Hospitals should NOT be receiving payments up to the PIP limits unless emergency service providers did not submit their bills in within the 30 day window. Providers of emergency services and care have priority to $5,000 of the $10,000 in PIP benefits only if their bill is received within 30 days of the date the carrier learns of the accident.
If fraud is suspected, the carrier must notify the provider in writing within 30 days of the receipt of the claim that it is being investigated for suspected fraud. If notification is made, it extends the time to conduct the fraud investigation. The claim must be denied or paid with interest within 90 days of submission. The suspected fraud must be reported to the Department of Insurance Fraud.
Due to poor drafting, there is a glitch in the PIP statute that will exist from July 1, 2012 to January 1, 2013. Section 400.9905(4) requires all entities seeking PIP reimbursement to be registered as a Health Care Clinic with AHCA effective July 1, 2012. The portion of the statute that exempts practices wholly owned by MD/DO/Dentist/Chiropractor, hospitals, ambulatory surgical centers or medical schools does not go into effect until January 1, 2013.
As of July 1, 2012, the only facilities legally able to be reimbursed under PIP are those clinics which are registered as Health Care Clinics under AHCA and have been in existence for more than 3 years. Upon learning of this, AHCA General Counsel issued a memorandum indicating that the Agency believes both statutory sections become effective on January 1, 2013, thereby eliminating the glitch.
Examinations Under Oath (EUO) are now a condition precedent to receiving PIP benefits. This is in direct response to the 4 th DCA opinion in Maximus/Custer which (rightly) explained that attendance at an Examination Under Oath (EUO) is a condition subsequent, not a condition precedent to receiving benefits.
The legislative change, which is completely at odds with the legal definition of a condition precedent, shifts the burden of proof from the Defendant to the Plaintiff and drastically lowers the threshold to be met for a carrier to deny a claim. If your patient does not attend an EUO, the carrier has a strong argument that you do not have to be paid and cannot file suit until the patient complies.
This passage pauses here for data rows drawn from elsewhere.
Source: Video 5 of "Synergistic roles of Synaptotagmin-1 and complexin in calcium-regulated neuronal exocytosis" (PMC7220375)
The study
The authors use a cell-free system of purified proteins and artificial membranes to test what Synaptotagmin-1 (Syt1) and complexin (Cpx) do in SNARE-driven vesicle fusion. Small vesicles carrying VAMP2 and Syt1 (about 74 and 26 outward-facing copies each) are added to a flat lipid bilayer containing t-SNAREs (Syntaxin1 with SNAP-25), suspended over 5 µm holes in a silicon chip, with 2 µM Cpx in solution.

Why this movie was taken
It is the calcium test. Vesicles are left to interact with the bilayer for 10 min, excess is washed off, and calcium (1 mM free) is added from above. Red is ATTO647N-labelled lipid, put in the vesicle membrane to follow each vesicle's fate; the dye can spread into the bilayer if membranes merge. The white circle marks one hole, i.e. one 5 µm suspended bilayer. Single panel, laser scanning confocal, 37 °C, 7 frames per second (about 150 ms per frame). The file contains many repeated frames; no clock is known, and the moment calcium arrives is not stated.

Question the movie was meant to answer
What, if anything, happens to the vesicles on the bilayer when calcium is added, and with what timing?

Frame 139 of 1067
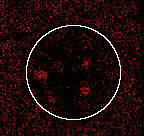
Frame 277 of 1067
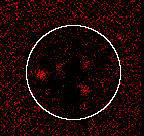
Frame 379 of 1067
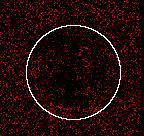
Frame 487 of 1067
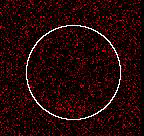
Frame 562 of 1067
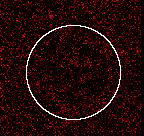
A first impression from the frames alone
Long-stable docked vesicles lose their concentrated lipid almost together at calcium, in a right-to-left order that starts by the caption image. Seen: three vesicles hold fixed sites until at least frame 334. In the caption image (365) the left-hand vesicle is still compact, the lower right one is gone and the upper right one is reduced to loose grain. By 379 the left-hand one is gone too. Established: calcium-bound Syt1 can release clamped SNAREs in well under one 150 ms image. Inference: group fusion is the best reading. The order may reflect calcium arriving from one side, chance latency, or disturbance by the addition. Right-side losses by the caption image mean the caption is not a precise zero for this membrane, so the movie gives an upper bound on synchrony rather than a latency.

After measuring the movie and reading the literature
Two vesicles merge a fraction-second apart at calcium
Around the time calcium is added, two of three docked vesicles in this one hole lose their dyed lipid 0.3 to 0.4 seconds apart, while the third keeps about half of its dye; the paper reports this calcium-triggered fusion and its own graph appears to plot these two vesicles.

What cannot be tested comes first: this hole has no calcium indicator and no buffer-only control, and none of the four other movies contains calcium. So the movie shows when dye leaves vesicles; that calcium caused it rests on the paper's other experiments.

Vesicles clamped by Syt1 and complexin sit still until calcium arrives. In this hole, 2 of 3 main vesicles lose essentially all their compact signal and 1 of 3 loses only about half. The left vesicle is intact through file 361, spreads at 369 and is gone at 373. The lower-right one is gone by the caption image, 365. Three separate measures put its loss 2 to 3 images (0.3-0.4 s) before the left one, with intervals excluding zero. The upper-right one keeps its site for many seconds, well above 60 empty control sites, and its timing cannot be ranked against either neighbour. The first reader's "all vesicles" and three-site order therefore reduce to one ordered pair.

One measurement went against an early start. In a fixed region the lower-right vesicle weakens three images before the caption, but following its peak shows a displaced, compact spot only just below its baseline range (52.1 against 53.0). Rising dye in the hole at the same images, with a dip after, makes a pre-caption onset probable, not proven.

The best explanation is ordinary calcium-triggered lipid mixing. In-hole dye rises while the outside stays flat, the single vesicle of the no-calcium movie persists, and in the paper most clamp-mutant vesicles stay docked after the same addition, which argues against disturbance. A lateral calcium front is unlikely, since calcium crosses 2.4 um in milliseconds (established), but two vesicles cannot test direction. Later work with this assay finds ~70% of fusions within 300 ms of the first signal while calcium takes ~750 ms to rise, so this stagger is expected.

The reader rightly distrusted the caption as zero. Figure 2A appears to plot this hole: green dots match the left vesicle well (r = 0.97), blue dots match the lower-right one marginally (r = 0.88, shuffled maximum 0.84). On that match, the figure's calcium arrow precedes the caption by 0.7-0.8 s and both losses follow it. The figure shows blue falling first although its legend says synchronous. These are points read by eye.

The event is in the source paper. What remains is a caution about taking latency from this movie; the paper's 110 ms constant, from about 1000 vesicles, is untouched.

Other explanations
(a) Calcium arriving from one side: about 3%. Diffusion over ~2.4 um takes milliseconds (established), too short for 0.3 s. For it: right-side background is raised first at file 357 (23.4 v 15.8; left 14.5 v 12.3), also explained by LR's own or rim dye. Untestable with two vesicles.
(b) Disturbance, detachment or focus shift: about 7%. For it: LR is displaced ~0.2 um at 357-365, never by 4 px before. Against: dye enters the bilayer, UR keeps its place, clamp-mutant vesicles mostly survive the same addition.
(c) LR fused spontaneously just before calcium: about 8%. Against: rare without calcium. Not excludable with uncertain zero.
(d) Bleaching or display artefact: about 2%; flat baselines.
Sub-explanation, compatible with the best one: two vesicles under one spot could give LR's ramp and UR's half-loss; not resolvable here.

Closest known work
Nearest: PMC7220375, the source (opened): same event, apparently the same two vesicles plotted. Left over: the 0.3-0.4 s L-LR delay, UR's retained half, and the caption/arrow mismatch are not commented on in the passages read.
PMC11685451 (opened, passages): same assay; ~70% fuse within ~300 ms of first calcium signal, ~90% within 5 s, calcium reaching 100 uM over ~750 ms. Already accounts for sub-second staggering; pooled data, lower calcium.
PMC9020821 (opened, passages): tau ~11 ms after local calcium at 13 ms frames, the per-vesicle zero lacking here.
PMC3514886 (opened, passages): immediate, delayed and hemifusion-only outcomes; bears on UR's partial loss, different geometry.
PMC6349546 (opened, passages): calcium-sensitive Syt1 clamp, minute-scale end points.
PMC4130161 (abstract only): complexin synchronises triggered fusion.

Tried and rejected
Ramp fits with bootstrap in three region types (fixed, peak-following, wide): L-LR order survives all; UR order fails in all.
Abrupt LR loss well before the caption: weakened by peak-following (52.1 v baseline minimum 53.0), so dropped as a firm claim.
Quadrant backgrounds for a sweep: early right-side rise, not attributable to calcium.
Dye budget: in-hole gain ~109,000 v ~34,000 summed spots. The three spots alone do not account for the rise; rim vesicles, clipping and dequenching can, so not claimed as new.
Late flash at file 931-937 appears away from UR, then near it: likely a new arrival, not pursued.

Only an insured or an omnibus insured (passengers or other people who may be covered under the policy, but are not named on the policy) must attend the EUO. A health care provider is not required to attend an EUO. The questions in an EUO are limited to relevant information including accident details, coverage eligibility, or claimant information, or information that could be reasonably expected to lead to relevant information.
The carrier used to be required to prove that an insured unreasonably refused to attend an IME, showing both that there was a refusal and that it was unreasonable. The language change now makes a refusal to submit or a failure to appear at two independent medical examinations a rebuttable presumption that the refusal/failure was unreasonable. This alters the burden and the standard to favor carriers.
It is now considered unfair and deceptive trade practice if, as a general business practice, carriers conduct business as follows: The carrier fails to pay PIP claims The carrier fails to pay them until a PIP demand has been received. To counter this practice, provider will need to keep track of claims that are not paid at all and those that are paid, but not until a demand is sent.
Claims are not reimbursable if they are generated as a result of unlawful activities outlined in chapter 817.505 of Florida Statutes. Providers engaging in referring patients for payment, receiving payment for a referral of patients, engaging in patient brokering or receiving kickbacks are committing fraud. These claims are not compensable.